I don’t know their algorithm to decide what to kill. I think the tool is something like a last resort for avoiding the destruction of the system.
Setting user quotas probably could have a similar effect, but maybe in a better way. It would deny any further memory assignment to a particular user, ending up in destroying the user’s process, with potential data loss. I assume that a program consuming memory endlessly wouldn’t react gracefully to a memory denial.
Thank All of you for your answers and discussion.
I wrote before that I rebooted the server. Now is the second day and I hadn’t any problems. I didn’t expect that.
Like I wrote before, in log files I founded that every time oom-killer killed some other Process from different users. But I didn’t find the trigger. I am not going to search more.

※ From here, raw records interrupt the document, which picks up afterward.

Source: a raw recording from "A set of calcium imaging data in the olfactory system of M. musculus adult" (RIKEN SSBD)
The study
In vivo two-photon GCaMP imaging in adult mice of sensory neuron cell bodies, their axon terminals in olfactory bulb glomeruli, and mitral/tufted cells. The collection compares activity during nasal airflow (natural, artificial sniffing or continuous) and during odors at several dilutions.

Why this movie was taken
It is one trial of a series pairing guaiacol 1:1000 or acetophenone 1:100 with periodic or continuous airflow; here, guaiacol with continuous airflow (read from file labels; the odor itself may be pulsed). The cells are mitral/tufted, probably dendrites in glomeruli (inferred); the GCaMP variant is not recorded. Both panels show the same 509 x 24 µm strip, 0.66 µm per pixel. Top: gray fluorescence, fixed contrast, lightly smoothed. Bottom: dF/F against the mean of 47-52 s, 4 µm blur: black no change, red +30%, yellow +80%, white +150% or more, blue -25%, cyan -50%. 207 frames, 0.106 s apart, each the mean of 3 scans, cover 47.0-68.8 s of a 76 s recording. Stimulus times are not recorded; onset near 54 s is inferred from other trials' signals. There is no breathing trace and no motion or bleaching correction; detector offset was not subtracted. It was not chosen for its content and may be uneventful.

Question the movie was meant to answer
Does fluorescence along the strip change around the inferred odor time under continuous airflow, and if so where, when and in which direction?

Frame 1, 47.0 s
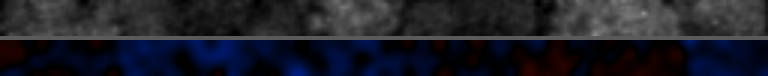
The strip probably cuts through several glomeruli of the olfactory bulb, where mitral and tufted cells spread the tufts of their apical dendrites. In each glomerulus, axons of sensory neurons sharing one odorant receptor release glutamate onto those tufts, while periglomerular and short-axon cells regulate the exchange through GABA and dopamine. Depolarization and spikes admit calcium, which GCaMP reports as brighter fluorescence; inhibition of ongoing firing can dim it. Sensory neurons also respond to the mechanical force of air, so nasal flow can itself drive this circuit. Here a continuous stream should remove the sniff-locked rhythm, and the trial asks which glomeruli guaiacol then excites or suppresses.

The cells are now in their pre-odor state, resting or spontaneously active. Brighter patches some 55 to 85 µm across, the size of mouse glomeruli, are probably labelled dendritic tufts, and the dim stretches between them could be sparser labelling or tissue between glomeruli. Brightness alone reflects indicator level and resting calcium together. Relative to their 47–52 s mean, the broadest bright patch is slightly raised, while much of the neighbouring left half and the far right patch are slightly lowered. These shifts may be spontaneous fluctuation, but noise or slight brain movement could produce them too.

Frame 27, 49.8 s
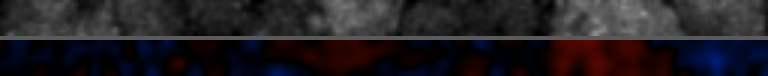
The mitral and tufted cells are still in their pre-odor state, and their calcium signal wavers around baseline without a lasting shift. The middle patch is the most restless: it rises by about 10% near 47.5 s, dips by 5-8% for about half a second near 48.2 s and again near 49.1 s, and ends slightly above its mean. The broadest patch follows a different course and ends raised, while its neighbour at the strip's end has swung both ways and ends lowered.

Some of these swings fill a whole patch and stop near its edge, which fits patches being separate glomeruli and makes independent pixel noise a weaker explanation. In other work, tufts sharing a glomerulus are synchronized by gap junctions, spilled-over glutamate and bursting external tufted cells, so spontaneous shared activity is probable here. No regular rhythm runs through these swings, as expected if continuous airflow removes the sniff-locked drive. Swings this weak and reversible set the background any odor response must exceed.

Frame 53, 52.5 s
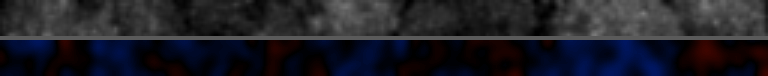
The mitral and tufted cells remain in their pre-odor state, with calcium moving around baseline and no patch settling at a new level. The broadest patch, raised at 49.8 s, is slightly below its mean by 50.2 s, recovers by about 51 s and ends slightly low. The middle patch swings most: about 10% up at 50.2 s, down for about a second, up again by 10% at 51.9 s, then down to about 13% below its mean at 52.3 s before returning near it.

In the left half, a narrow patch is slightly raised at 51.1 s while the tissue on both sides is lowered, and half a second later the signs reverse. Such opposed changes, though barely above noise, support the earlier reading of separate glomeruli whose tufts share local activity, and they make a strip-wide cause, such as laser drift or a common respiratory drive, a weaker explanation. The dips at the end are no larger or longer than such spontaneous swings can be, so they are not evidence of inhibition.

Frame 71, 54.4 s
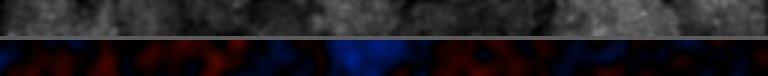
The mitral and tufted cells of several patches probably share a brief weak activation, the clearest change so far. In the broadest patch calcium goes from about 6% below its mean to 13% above it within about 0.3 s, then holds 7-11% up until 53.7 s and returns to baseline at 53.8 s. Its neighbour at the strip's end rises to about 12% at 53.0 s, and much of the left half rises by 5-10% near 53.1 s, while the middle patch does not take part. Shared spontaneous drive or a small change in nasal airflow could produce such a spread. It precedes the inferred odor time, so it is probably not the odor response, unless a trace arrived early.

At 54.1 s much of the strip rises weakly together, dim stretches included, and this is gone by 54.4 s. Such a change could be shared drive, but also laser fluctuation. The middle patch then dips by about 8%, as it has before, so odor-evoked inhibition cannot yet be claimed. No patch has settled at a new level.

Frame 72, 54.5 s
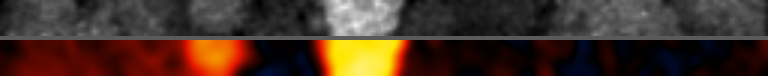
The mitral and tufted cells of two glomeruli are now strongly and abruptly excited, probably the start of the guaiacol response. Within one frame, about 0.1 s, the middle patch goes from below its mean to roughly 90-100% above it, and a dimmer patch about 100 µm away in the left half rises by about half. Both signals fill glomerulus-sized areas with sharp edges, while the tissue between them stays near baseline, so dendrites within each tuft are probably driven together by sensory axons carrying a guaiacol-sensitive receptor.

The size, simultaneity and restriction to a few patches make movement or a spontaneous burst weak explanations, although a pressure step from an odor valve could also excite mechanosensitive axons. The broadest patch, bright at rest, stays near its mean, so resting brightness does not predict responsiveness. The left end and the tissue beside it rise by about 10%, roughly twice the left end's largest earlier swing, so a weaker or later excitation is probably starting there. The middle patch's preceding dip was not lasting inhibition.

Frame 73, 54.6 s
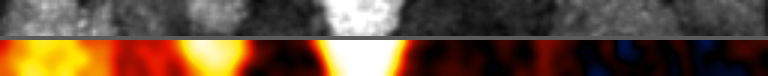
The odor response is spreading to more glomeruli, with the mitral and tufted cells at the left end joining about one frame, or 0.1 s, after the first two. Their calcium signal jumps from slightly raised to about 70–80% above baseline across most of the patch, so the weak elevation at 54.5 s was probably the foot of this response rather than another background swing. The earlier left-half glomerulus about doubles its rise to over 100%, and the middle one reaches at least 150%, the top of the scale.

The later start may reflect sensory neurons whose receptor binds guaiacol less well and so needs more time or odor to drive firing, but a slow, weak start could simply be hidden by noise. Tissue between the two left-half patches rises about 30%, as a weakly driven glomerulus or blurred light might. The gap beside the middle patch stays near baseline, so wide light spread is unlikely. The broadest patch and its neighbour remain unresponsive, with dips too small to show inhibition.

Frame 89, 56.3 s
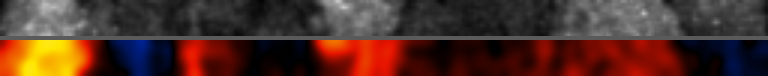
The three odor-driven glomeruli now respond in bouts: after the onset peak near 54.8 s, calcium peaks again near 55.4 and 56.0 s, with troughs near 55.1, 55.7 and 56.3 s. The left-end mitral and tufted cells peak almost equally each time, at about 135%. The left-half responder's peaks shrink from over 100% to about 75%, and the middle one's from at least 150% to about 130%. Receptor affinity, sensory adaptation and GABA from periglomerular cells could each shape these differences. The tissue between the left-half glomeruli rises with each bout, by about 33, 24 and 18%, as weak drive or blurred light would produce.

Bouts about 0.6 s apart match the artificial-sniff period used elsewhere in this series, so guaiacol is probably arriving in pulses although the air is continuous. The broadest patch moves oppositely: it dips by about 5-10% at each bout and is about 16% raised at 56.3 s. A narrow strip along its edge instead rises, to about 15-20%. The far-right patch settles about 5% below its mean. Phasic inhibition or reduced sensory drive could lower these patches. By 56.3 s all three responders have fallen, the middle one to about 30%, which could be a deeper trough or the response ending.

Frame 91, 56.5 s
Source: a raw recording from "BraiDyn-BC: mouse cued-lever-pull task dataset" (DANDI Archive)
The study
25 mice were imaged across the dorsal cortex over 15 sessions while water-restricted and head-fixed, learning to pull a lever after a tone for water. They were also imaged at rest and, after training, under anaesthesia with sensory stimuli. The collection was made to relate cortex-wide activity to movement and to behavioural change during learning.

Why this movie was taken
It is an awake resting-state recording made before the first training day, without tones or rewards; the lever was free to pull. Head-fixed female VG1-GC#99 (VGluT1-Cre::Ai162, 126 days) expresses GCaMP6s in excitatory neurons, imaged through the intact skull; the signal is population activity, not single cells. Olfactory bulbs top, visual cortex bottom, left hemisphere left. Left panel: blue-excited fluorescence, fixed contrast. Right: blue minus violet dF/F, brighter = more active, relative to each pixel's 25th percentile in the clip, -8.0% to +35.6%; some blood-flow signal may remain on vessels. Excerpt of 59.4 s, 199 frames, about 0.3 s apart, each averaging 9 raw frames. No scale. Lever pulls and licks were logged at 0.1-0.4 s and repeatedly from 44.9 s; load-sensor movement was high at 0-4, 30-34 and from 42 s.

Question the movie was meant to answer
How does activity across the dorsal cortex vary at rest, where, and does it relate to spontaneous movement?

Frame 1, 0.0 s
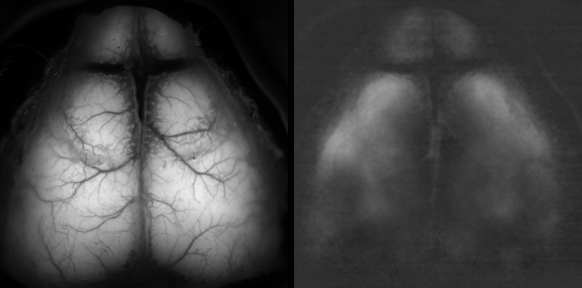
The dorsal cortex of this awake mouse is already active, most strongly in the frontolateral motor areas of both hemispheres. Its excitatory neurons carry GCaMP6s, which brightens as calcium enters during firing, so each patch sums the cell bodies, dendrites and axons of many cells, weighted toward the upper layers. From front to back lie the olfactory bulbs, the frontal motor areas, somatosensory cortex with its limb, mouth and whisker maps, and the visual areas, with retrosplenial cortex along the midline. Thalamic input, callosal links and arousal-related neuromodulators couple these areas, and in other mouse studies spontaneous movements drive much of the cortex-wide variation. With no tones or rewards, this recording asks how far that holds before training.

Calcium is raised in a nearly mirror-symmetric band running from frontal cortex back along the lateral edge, probably including anterolateral motor and orofacial sensorimotor territory. Weaker activity reaches more posterior somatosensory cortex, while retrosplenial and most visual cortex stay near baseline. The pull and licks logged at 0.1–0.4 s, within high body movement, fit this pattern. Because GCaMP6s rises and decays slowly, some of the signal probably reflects firing before the clip began. The thin midline streak follows vessels and may be residual blood-flow signal.

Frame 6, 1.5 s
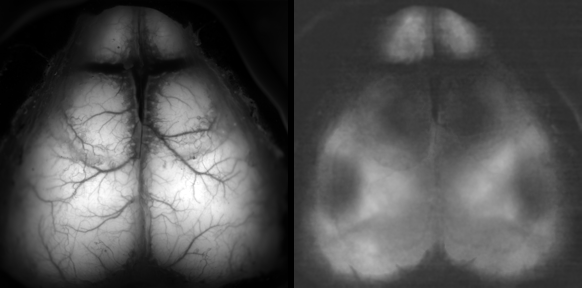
The active population has shifted from frontal motor cortex to the back of the brain while the mouse is still moving. Frontolateral calcium fades, falling fast between 0.6 and 0.9 s, and medial frontal cortex dips below its baseline before partly recovering at 1.5 s. Medial and posterior somatosensory cortex, and probably the adjoining parietal areas, brighten in both hemispheres from 0.3 s, dip slightly, and are strongest now. Visual cortex joins, more on the left. A lateral oval, probably part of whisker cortex, stays near baseline, so the response is widespread but selective.

An early motor phase followed by body feedback and arousal would fit this order, but with the body still moving and GCaMP6s slow, the frames cannot separate these causes. The olfactory bulbs climb steadily, perhaps as faster sniffing drives their mitral and tufted cells. The midline streak flares at 0.3 s and is gone by 0.6 s, supporting a vessel or motion residue.

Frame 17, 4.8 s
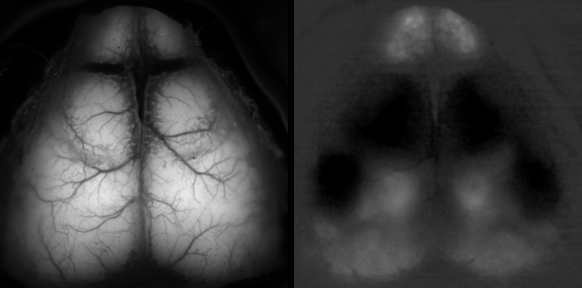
The cortex-wide active state peaks late in the movement bout and collapses as the bout ends, with the back of the brain switching off last. Somatosensory cortex surges at 1.8–2.1 s, reaching lateral frontal cortex, and dips at 2.4 s, when the frontal part is lost. Medial somatosensory cortex then climbs to about 30% above reference by 3.9 s, with visual cortex near 27%, while frontal motor cortex is already low. From 4.2 s, as logged movement drops, calcium falls almost everywhere. The medial signal shrinks to a rounded patch in each hemisphere, probably hindlimb-trunk somatosensory or adjoining parietal cortex, at about 8% by 4.8 s.

Frontal motor areas and the lateral ovals, probable whisker cortex, fall 4–8% below reference at 4.8 s. At least half of that depth comes from a slow rise in the violet reference, a blood-volume term: the blue-excited signal alone is only 1–4% low. So lost drive or inhibition may contribute, but the depth is not a measure of silenced firing. The frontal decline began before movement stopped, so stopping alone cannot explain it. The olfactory bulbs remain active, suggesting that their input, perhaps breathing-linked, is partly independent of body movement.

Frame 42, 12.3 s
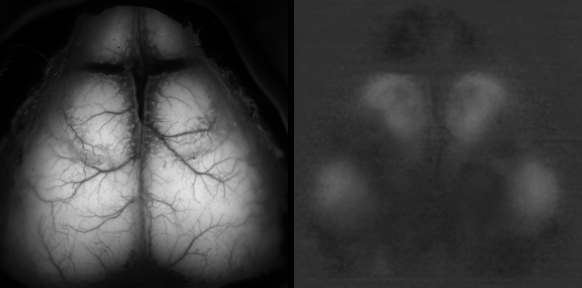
With logged body movement low, the cortex first sinks further and then regains spontaneous activity in a different set of areas, so its resting state is not silent. By 6.0 s the trough has spread across somatosensory cortex. Anterolateral motor cortex flashes on in both hemispheres at 6.3 s (about 12%), lapses at 6.9 s and then builds from 7.2 s to about 22% at 7.8–8.1 s, its strongest activity in the movie so far, with a weaker band along the probable mouth-face edge. Motor cortex is therefore most active here while the body is logged as still. Visual cortex joins briefly at 8.4–8.7 s, more on the left, and is low again at 9.9 s, when the probable whisker areas brighten and the frontal activity reaches further back toward the midline. This frontal and lateral pairing weakens but persists to 12.3 s.

Whisker somatosensory and motor cortex are known to be reciprocally connected, so this pairing may reflect whisking or facial movements the load sensor misses, or internally generated activity; without face video, neither can be chosen.

The olfactory bulbs drop to baseline by 6.0 s and later slightly below it, so their earlier persistence may have been a lagging after-effect of the movement bout rather than independence from it.

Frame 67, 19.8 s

I also bought 64GB of RAM and the second Processor.
This seems to be achievable in a way, according to the docs:
earlyoom v1.8
Usage: ./earlyoom [OPTION]...
-m PERCENT[,KILL_PERCENT] set available memory minimum to PERCENT of total
(default 10 %).
earlyoom sends SIGTERM once below PERCENT, then
SIGKILL once below KILL_PERCENT (default PERCENT/2).
-s PERCENT[,KILL_PERCENT] set free swap minimum to PERCENT of total (default
10 %).
Note: both memory and swap must be below minimum for
earlyoom to act.
-M SIZE[,KILL_SIZE] set available memory minimum to SIZE KiB
-S SIZE[,KILL_SIZE] set free swap minimum to SIZE KiB
-n enable d-bus notifications
-N /PATH/TO/SCRIPT call script after oom kill
-P /PATH/TO/SCRIPT call script before oom kill
-g kill all processes within a process group
-d, --debug enable debugging messages
-v print version information and exit
-r INTERVAL memory report interval in seconds (default 1), set
to 0 to disable completely
-p set niceness of earlyoom to -20 and oom_score_adj to
-100
--ignore-root-user do not kill processes owned by root
--sort-by-rss find process with the largest rss (default oom_score)
--prefer REGEX prefer to kill processes matching REGEX
--avoid REGEX avoid killing processes matching REGEX
--ignore REGEX ignore processes matching REGEX
--dryrun dry run (do not kill any processes)
--syslog use syslog instead of std streams
-h, --help this help text
So flag the process with a matching ignore REGEX for “dont kill me in any circumstances”.
That will help enormously. I have 64Gb ram… I can run several VM’s simultaneously, and it does not even blink. It is a 15 year old machine… it copes because it has ram to spare.